*INSTRUCTIONS FOR THE TASK*. Across the entries that follow, how many lines have the word "adenylyl" in them? Give only the number.

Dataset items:
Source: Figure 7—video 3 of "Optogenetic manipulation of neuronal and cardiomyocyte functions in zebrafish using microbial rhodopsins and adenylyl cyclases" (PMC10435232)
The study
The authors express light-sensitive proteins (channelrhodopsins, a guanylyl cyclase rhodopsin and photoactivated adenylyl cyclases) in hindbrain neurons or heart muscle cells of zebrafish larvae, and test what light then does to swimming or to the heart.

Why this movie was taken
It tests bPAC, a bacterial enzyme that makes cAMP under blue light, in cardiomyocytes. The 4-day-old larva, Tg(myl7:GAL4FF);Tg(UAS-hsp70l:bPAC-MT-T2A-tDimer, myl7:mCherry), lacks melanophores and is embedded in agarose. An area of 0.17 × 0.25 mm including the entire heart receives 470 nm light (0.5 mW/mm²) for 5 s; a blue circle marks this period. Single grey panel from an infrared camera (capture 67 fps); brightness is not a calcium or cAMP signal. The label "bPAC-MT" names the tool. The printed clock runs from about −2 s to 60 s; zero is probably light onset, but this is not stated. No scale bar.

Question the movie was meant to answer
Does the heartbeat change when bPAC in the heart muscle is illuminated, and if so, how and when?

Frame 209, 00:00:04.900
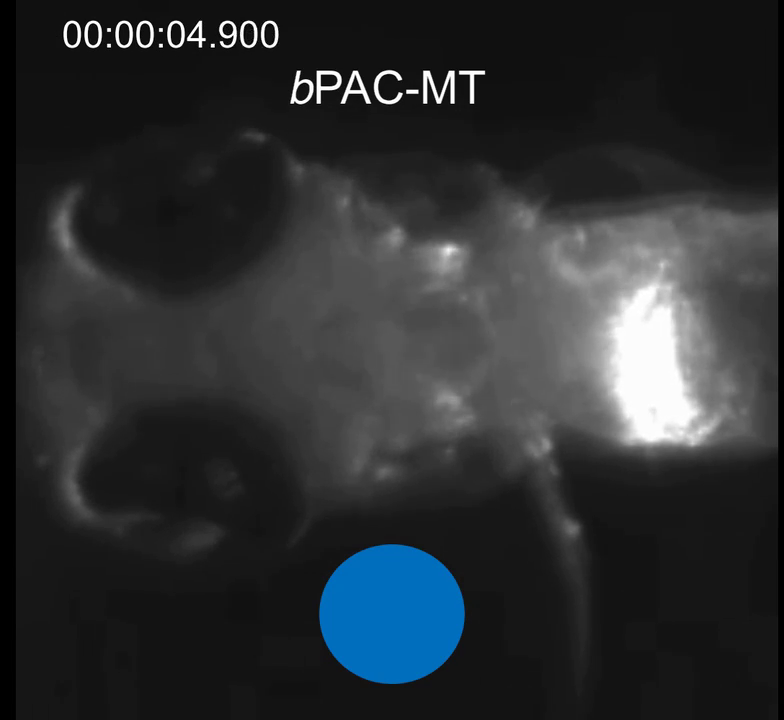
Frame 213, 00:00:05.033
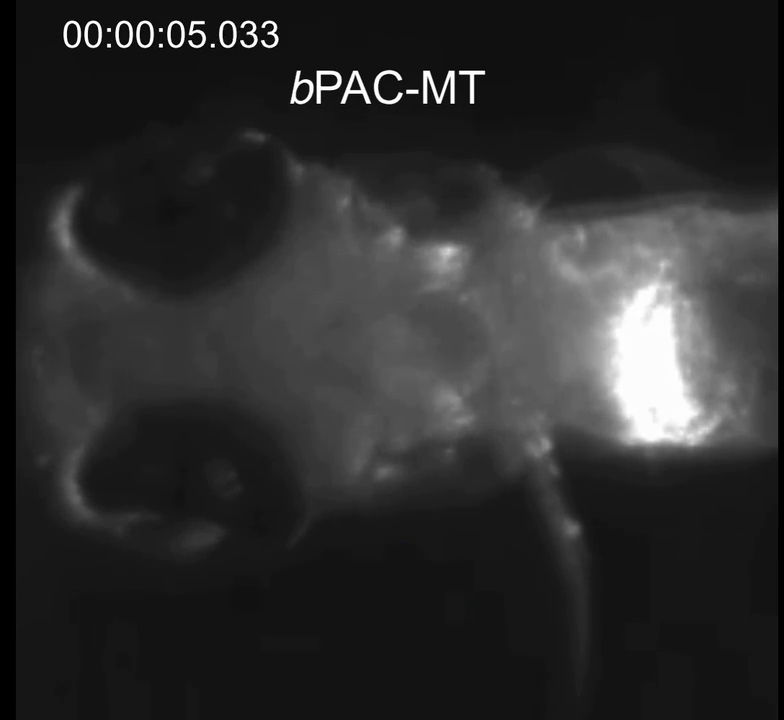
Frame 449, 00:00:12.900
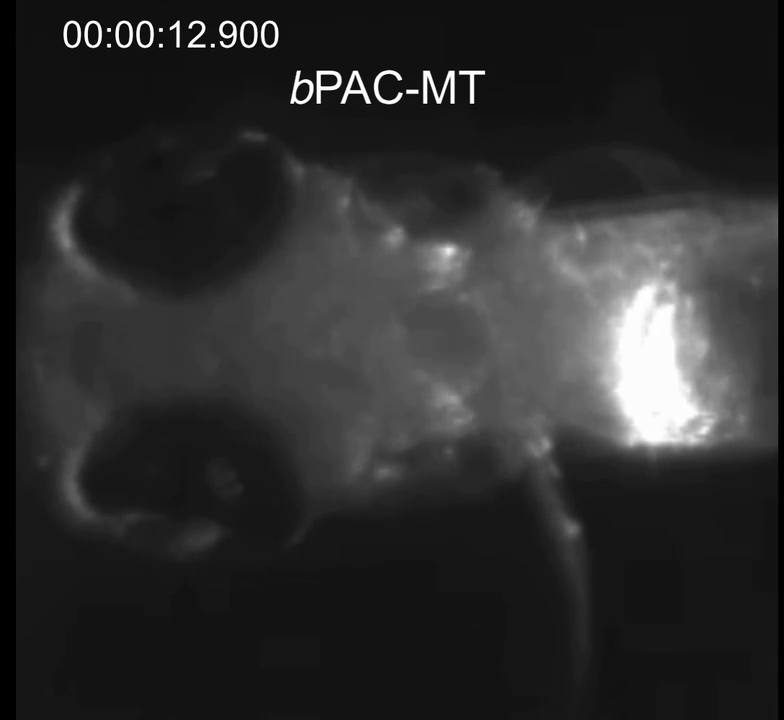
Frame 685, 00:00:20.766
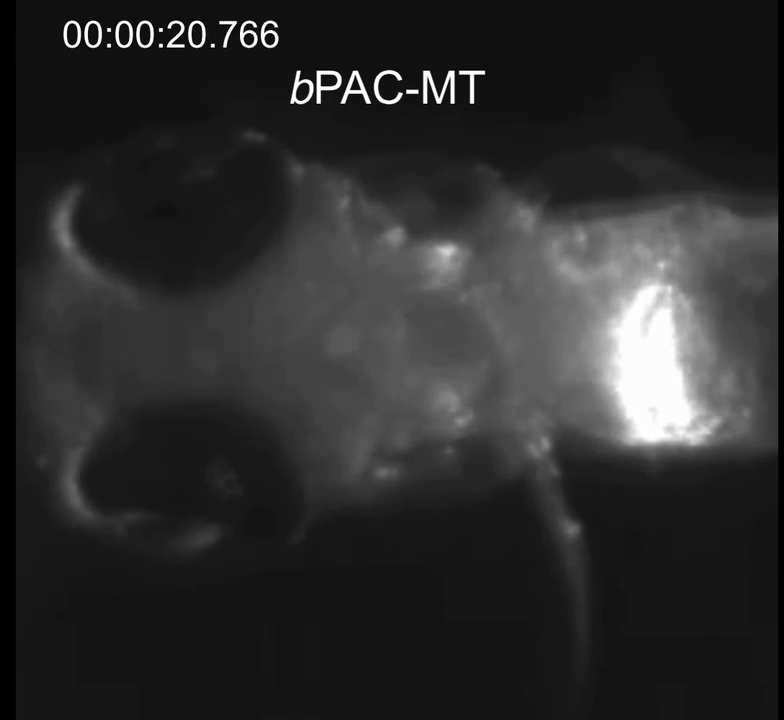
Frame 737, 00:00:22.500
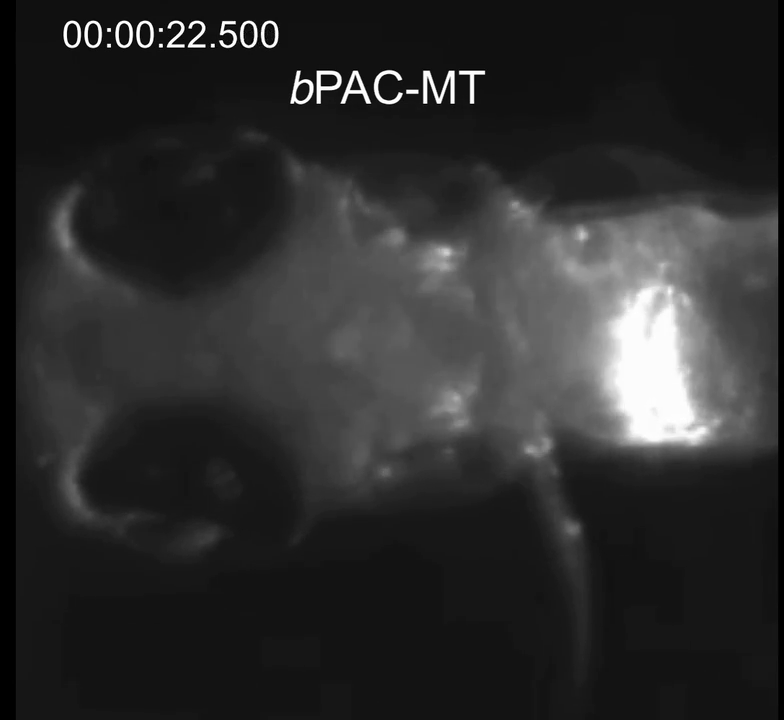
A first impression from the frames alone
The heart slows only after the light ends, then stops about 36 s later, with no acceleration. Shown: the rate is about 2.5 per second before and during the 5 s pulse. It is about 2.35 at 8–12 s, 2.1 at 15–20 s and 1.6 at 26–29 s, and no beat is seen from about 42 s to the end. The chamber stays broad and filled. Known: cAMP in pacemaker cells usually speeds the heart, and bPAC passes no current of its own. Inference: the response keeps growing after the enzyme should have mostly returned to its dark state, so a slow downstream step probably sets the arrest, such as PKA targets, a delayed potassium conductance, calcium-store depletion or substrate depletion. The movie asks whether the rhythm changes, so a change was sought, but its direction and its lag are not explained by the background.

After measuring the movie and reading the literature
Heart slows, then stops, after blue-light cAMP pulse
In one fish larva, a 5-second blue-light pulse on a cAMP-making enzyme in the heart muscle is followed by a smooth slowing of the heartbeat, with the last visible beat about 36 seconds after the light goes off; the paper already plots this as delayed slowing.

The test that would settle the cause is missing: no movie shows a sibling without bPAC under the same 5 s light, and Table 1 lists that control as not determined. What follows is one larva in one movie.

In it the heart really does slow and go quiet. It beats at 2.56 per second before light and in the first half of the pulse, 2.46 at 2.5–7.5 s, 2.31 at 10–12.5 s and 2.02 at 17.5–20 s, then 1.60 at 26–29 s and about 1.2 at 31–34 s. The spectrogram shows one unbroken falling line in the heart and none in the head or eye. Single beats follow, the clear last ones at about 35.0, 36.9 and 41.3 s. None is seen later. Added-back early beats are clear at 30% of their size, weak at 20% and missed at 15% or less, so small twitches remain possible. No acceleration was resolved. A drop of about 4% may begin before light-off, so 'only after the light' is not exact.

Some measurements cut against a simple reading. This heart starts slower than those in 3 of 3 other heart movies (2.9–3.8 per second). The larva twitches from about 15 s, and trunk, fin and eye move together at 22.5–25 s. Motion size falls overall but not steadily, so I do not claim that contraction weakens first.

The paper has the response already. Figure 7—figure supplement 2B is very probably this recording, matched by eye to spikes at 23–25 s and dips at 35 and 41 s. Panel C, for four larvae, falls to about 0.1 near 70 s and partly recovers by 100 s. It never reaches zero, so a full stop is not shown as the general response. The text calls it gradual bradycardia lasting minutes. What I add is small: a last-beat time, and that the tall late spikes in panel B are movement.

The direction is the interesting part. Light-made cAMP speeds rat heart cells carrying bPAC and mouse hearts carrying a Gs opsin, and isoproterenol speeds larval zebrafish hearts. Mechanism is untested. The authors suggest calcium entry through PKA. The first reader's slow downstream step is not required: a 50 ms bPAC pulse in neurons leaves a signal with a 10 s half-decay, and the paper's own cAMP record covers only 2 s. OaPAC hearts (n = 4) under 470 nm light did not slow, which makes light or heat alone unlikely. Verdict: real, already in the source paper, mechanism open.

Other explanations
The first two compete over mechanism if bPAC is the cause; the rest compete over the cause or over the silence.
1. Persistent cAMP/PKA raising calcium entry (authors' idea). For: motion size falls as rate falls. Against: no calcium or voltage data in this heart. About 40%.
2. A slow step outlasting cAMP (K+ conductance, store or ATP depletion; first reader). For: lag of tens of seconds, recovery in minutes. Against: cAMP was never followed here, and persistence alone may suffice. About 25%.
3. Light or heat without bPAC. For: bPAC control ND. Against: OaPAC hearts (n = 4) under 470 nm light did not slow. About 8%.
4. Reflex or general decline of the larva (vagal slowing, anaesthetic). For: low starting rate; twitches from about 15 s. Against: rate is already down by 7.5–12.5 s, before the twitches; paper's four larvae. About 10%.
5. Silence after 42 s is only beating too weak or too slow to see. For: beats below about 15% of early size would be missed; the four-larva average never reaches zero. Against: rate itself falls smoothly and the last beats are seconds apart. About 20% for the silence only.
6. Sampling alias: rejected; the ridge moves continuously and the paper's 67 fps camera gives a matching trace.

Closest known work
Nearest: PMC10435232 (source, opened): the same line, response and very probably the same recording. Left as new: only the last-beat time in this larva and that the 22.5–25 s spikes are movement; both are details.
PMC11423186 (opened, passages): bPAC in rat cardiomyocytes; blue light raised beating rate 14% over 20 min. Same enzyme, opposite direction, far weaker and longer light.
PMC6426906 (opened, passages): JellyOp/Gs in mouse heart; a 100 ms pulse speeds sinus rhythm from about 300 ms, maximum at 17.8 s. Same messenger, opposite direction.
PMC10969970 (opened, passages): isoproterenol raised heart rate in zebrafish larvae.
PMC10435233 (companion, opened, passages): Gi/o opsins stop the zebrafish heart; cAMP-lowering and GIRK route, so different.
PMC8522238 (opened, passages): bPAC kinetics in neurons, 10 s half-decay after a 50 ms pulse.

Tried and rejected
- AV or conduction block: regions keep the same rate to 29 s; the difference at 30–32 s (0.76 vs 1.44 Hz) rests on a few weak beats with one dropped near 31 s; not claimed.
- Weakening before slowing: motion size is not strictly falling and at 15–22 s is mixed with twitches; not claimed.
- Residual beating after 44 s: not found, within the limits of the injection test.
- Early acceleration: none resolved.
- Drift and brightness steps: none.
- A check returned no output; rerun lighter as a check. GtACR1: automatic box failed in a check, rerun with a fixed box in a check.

*SOLVED PROBLEM*. 2